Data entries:
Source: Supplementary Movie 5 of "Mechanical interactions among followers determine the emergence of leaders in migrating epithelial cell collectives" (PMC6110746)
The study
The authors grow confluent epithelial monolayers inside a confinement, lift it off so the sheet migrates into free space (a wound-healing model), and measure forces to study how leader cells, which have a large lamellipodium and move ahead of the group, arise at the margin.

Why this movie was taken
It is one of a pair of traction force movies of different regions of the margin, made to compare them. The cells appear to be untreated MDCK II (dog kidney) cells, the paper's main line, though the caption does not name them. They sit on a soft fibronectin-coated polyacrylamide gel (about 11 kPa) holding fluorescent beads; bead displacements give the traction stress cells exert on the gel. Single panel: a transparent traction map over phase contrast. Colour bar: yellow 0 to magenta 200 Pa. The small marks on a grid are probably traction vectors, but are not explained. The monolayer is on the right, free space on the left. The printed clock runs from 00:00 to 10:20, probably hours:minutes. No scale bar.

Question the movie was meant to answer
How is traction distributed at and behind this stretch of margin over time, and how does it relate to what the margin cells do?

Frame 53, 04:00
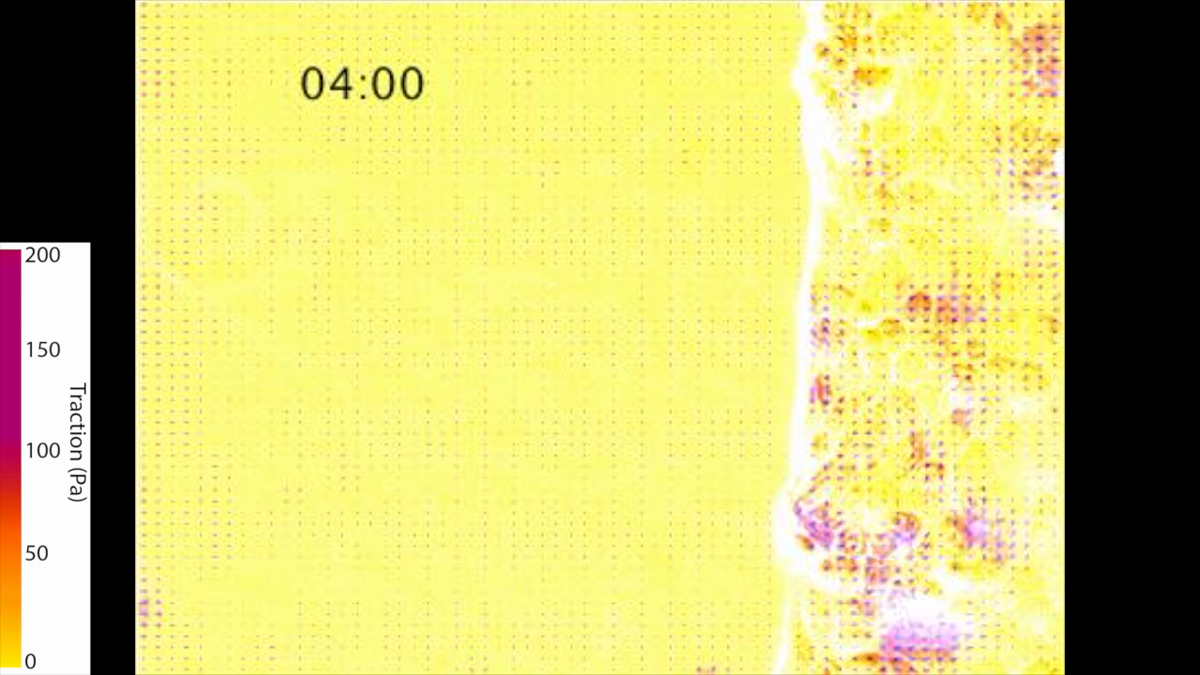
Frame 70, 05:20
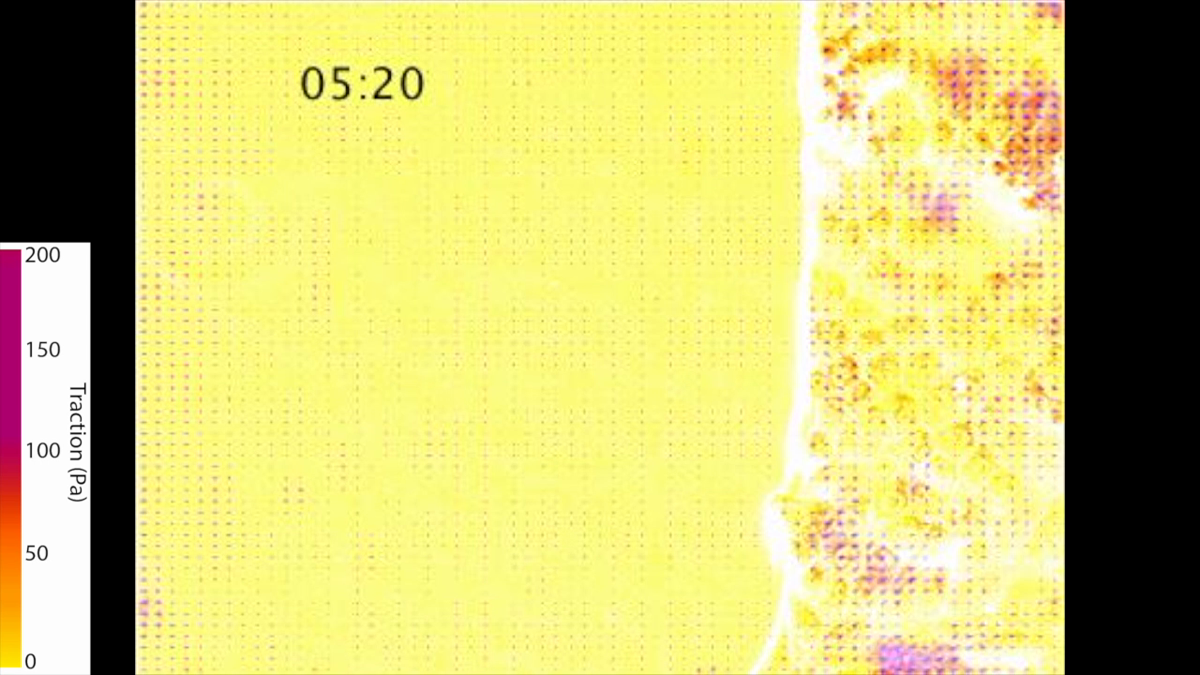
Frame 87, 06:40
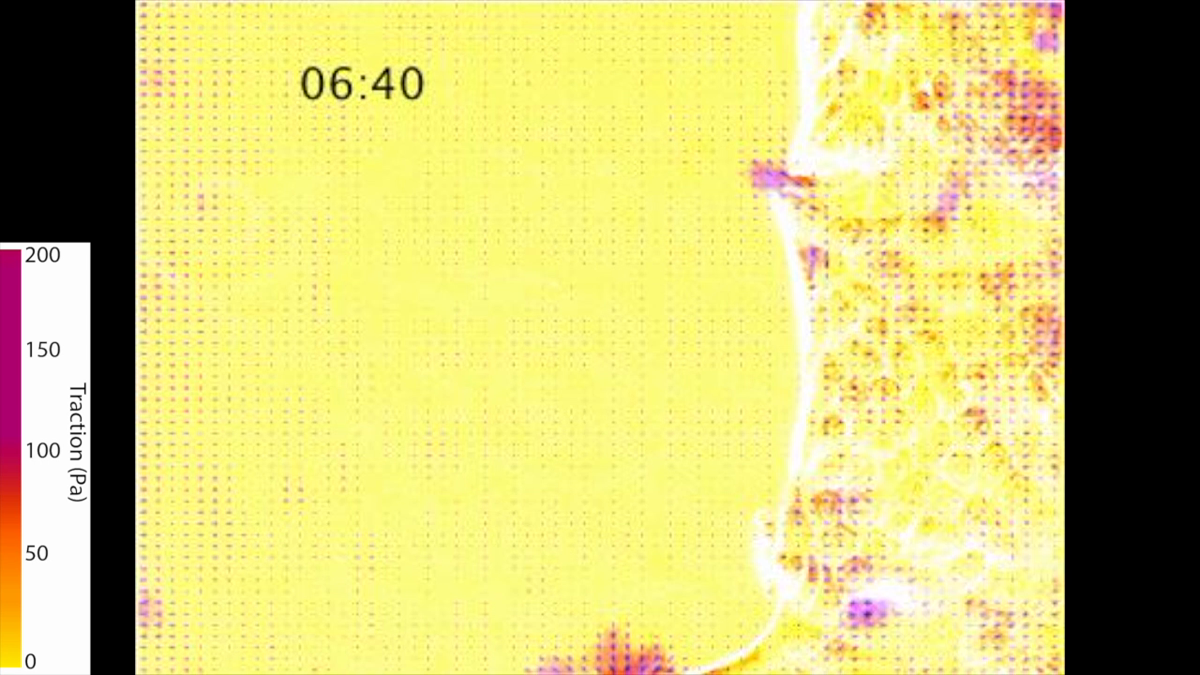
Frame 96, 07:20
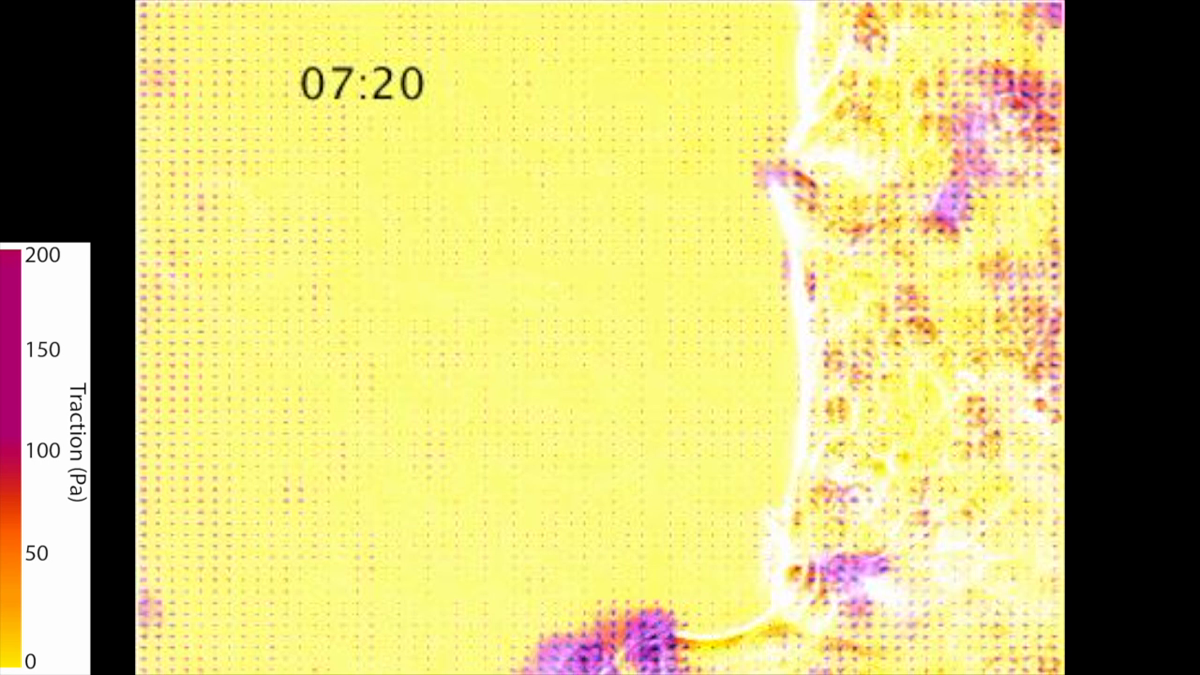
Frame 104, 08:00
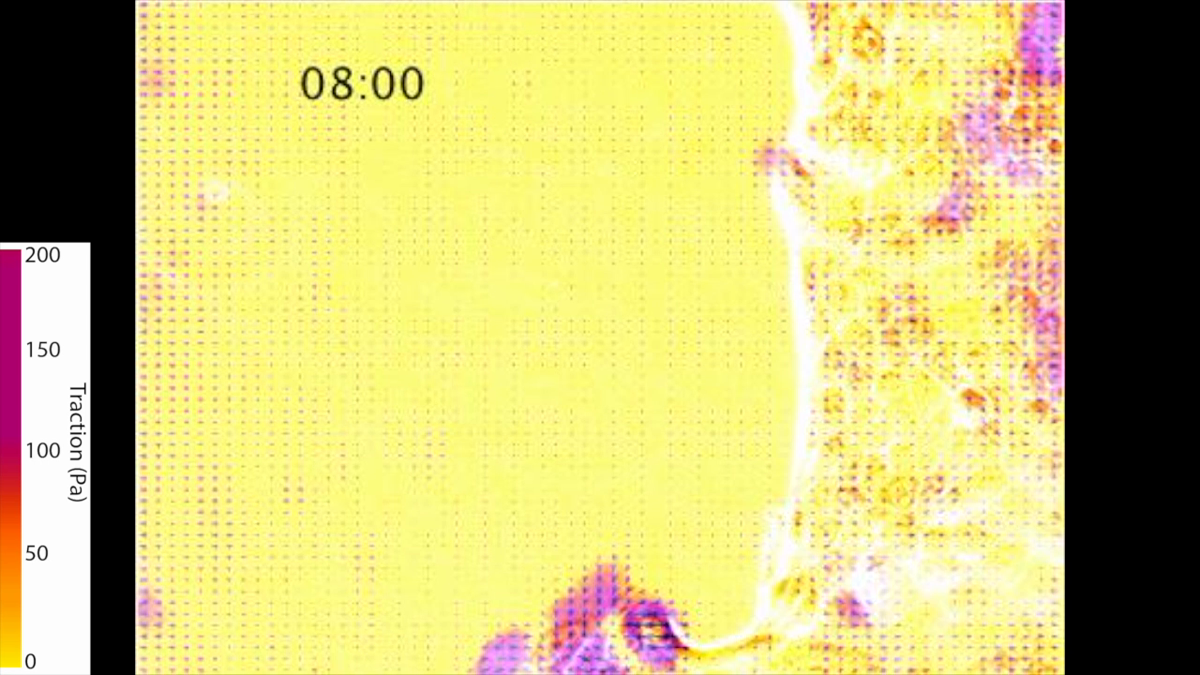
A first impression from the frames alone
Strong traction shifts forward from deep followers to the margin and then ahead of it in the hour before the finger. My summary said early strong traction here had gone more than an hour before the finger. The frames show a later episode I did not connect to it. A deep follower group grips at 05:20 and is broad at 05:40. At 06:00 it is replaced by a compact group closer to the margin, which is gone at 06:20. Traction ahead of the visible edge is faint at 06:00, grows at 06:20 and is strong at 06:40. This rear-to-front order in about 60 minutes is what a load handed through junctions from followers to an emerging leader could look like. It bears directly on the paper's question. That the patches are causally linked is inference: independent pulses sampled every 20 minutes would look similar, and the finger's origin is beyond the field.

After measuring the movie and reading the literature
Traction patches before a finger: no forward relay
Patches of cell pulling do appear in back-to-front order in the hour before a finger of cells enters the picture, but this is one event sampled five times, forward steps are no commoner than backward ones, and the front patch comes up from the bottom border of the picture, so the order does not show a force being handed forward.

The first reader saw pulling move from deep followers at 05:20, to cells near the margin at 06:00, to the gel ahead by 06:40, and asked whether load was handed forward to a leader.

What the claim needs cannot be tested here: the finger's origin is outside the field, images are 20 minutes apart, and there is one episode. Cause is therefore untested either way.

The patches are seen. Deep traction peaks at 05:40 and drops at 06:00 as a near-margin patch peaks; signal ahead of the margin starts weakly at 06:00 and grows, well above control gel.

Three things weaken the relay. First, the deep spot had a patch twice after 03:00, and only one of the two was followed by a near-margin patch; earlier, traction here passed from front to rear. Second, forward steps are not favoured: 9 forward and 8 rearward of 131 patch links in this movie, and 32 forward and 36 rearward of 294 in Movie 4 before its leader. Changes in deep traction do not predict near-margin changes 20 minutes later, although an injected relay is recovered. Third, the signal 'ahead' appears about 100 pixels in front of the visible margin, only in the last image rows, then climbs, as a finger coming from below would. The margin was also creeping outward before the deep patch, by 12 pixels up to 05:00.

Some measurements point the other way. At this site deep traction leads near-margin traction by one interval (change correlation +0.30), but that is a single series. Of 12 steep falls of deep traction in this movie, 2 coincide with a rise in front, against 22 of 558 intervals overall; without this episode it is 1 of 11. In Movie 4 follower traction halves over about 20 minutes just before the leader starts pulling, and comparable falls occupy only 25 of 360 window-times. There, near and deep followers fall together, so it is not a stepwise relay, but a handover to the leader is not excluded.

The paper reports raised traction behind future leaders and shows that pulling can induce protrusion. The text passages and figures opened show no rear-to-front sequence, and the searches found none.

Best reading: coincident follower patches and an off-field finger (about 70%); a true single relay about 8-9%. Nothing here contradicts the paper's general claim. A side point: this 'no leader' region contains a strongly pulling finger at its lower corner after 06:00, so that corner is a poor non-leader control.

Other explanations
1. Load handed through junctions from followers to an emerging leader (about 9%). For: order and timing; the adverse measurements listed with the best explanation; the paper's pulling experiment. Against: 1 of 2 deep episodes here had a sequel; forward and rearward steps balance in both movies; the last step enters from the border.

2. The off-field finger loads the followers, so cause runs finger to followers (about 13%). For: the margin was already creeping outward by 05:00 (12 px) and 05:20 (21 px), and the deep patch is strongest at the lower border. Against: the finger's start cannot be seen and no test here separates this from coincidence.

3. Traction reconstruction or display artefact for the whole sequence (about 5%). For: Supplementary Fig. 1 has a strip of high traction along the lower border over cell-free gel; the left border drifts from 0 to 17 in this movie; colour is hidden where phase is bright. Against: the control gel at the same lower border stays about 0 until 07:40, and the finger traction later tracks a visible finger. Near-white pixels reached at most 11% of the deep ROI around this time.

4. One cell group carrying its traction forward by moving (about 3%). The patch centre would jump 73 px in 20 min; the nearby margin moved about 5 px.

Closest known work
Nearest is the source paper, PMC6110746 (opened): same experiment; raised follower traction before leaders. What would be new, a stepwise rear-to-front order within an hour, is not supported here, so nothing new is left.
PMC10511242 (opened, passages): optogenetic RhoA activation in a sender cell evokes an active force response in receivers, in doublets and small tissues. Same idea of force passing between cells; no wound margin or leader.
PMC13290391 (opened, passages): HB-EGF makes active traction extend further from edge into bulk. Same kind of wound-assay traction; no sequence before a finger.
Seen in search only, not opened: PMC12377714 (front-to-rear EGFR-Ras-ERK propagation), PMC8548211 (ERK waves), PMC7235313 (model of a polarisation wave from the edge into the bulk).
No paper on a rear-to-front traction relay before a finger turned up in seven searches, which cover only openly licensed titles and abstracts.

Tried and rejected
- Patch links: forward and rearward balanced in Movie 5 and Movie 4.
- Strict deep-then-front rule: no excess of forward events in either movie.
- Lagged correlation of changes with row-shuffle null: nothing at +20 min in Movie 5; injected relay recovered. In Movie 4 it peaks at zero lag, 0.17.
- Correlation of levels at this site (0.41-0.55, deep leading) was set aside because both series decline slowly and the differenced series is mixed (+0.30 at one interval, -0.41 at four). This is a judgement, not a disproof.
- Deep falls against front rises: 2 of 12, or 1 of 11 without this episode, against 22 of 558; undecided.
- Bright-phase masking as the cause of patch loss: little near-white area.
- The edge finder fails on rows crossing the finger after 07:00 and at some times on row 600; those values were not used.
- The patches themselves are real in the map; 'not real' refers to a directed forward shift.

• [Task item]
Look through the records and copy every line that has the word "study".

• [Reply to the task]
The study
The authors grow confluent epithelial monolayers inside a confinement, lift it off so the sheet migrates into free space (a wound-healing model), and measure forces to study how leader cells, which have a large lamellipodium and move ahead of the group, arise at the margin.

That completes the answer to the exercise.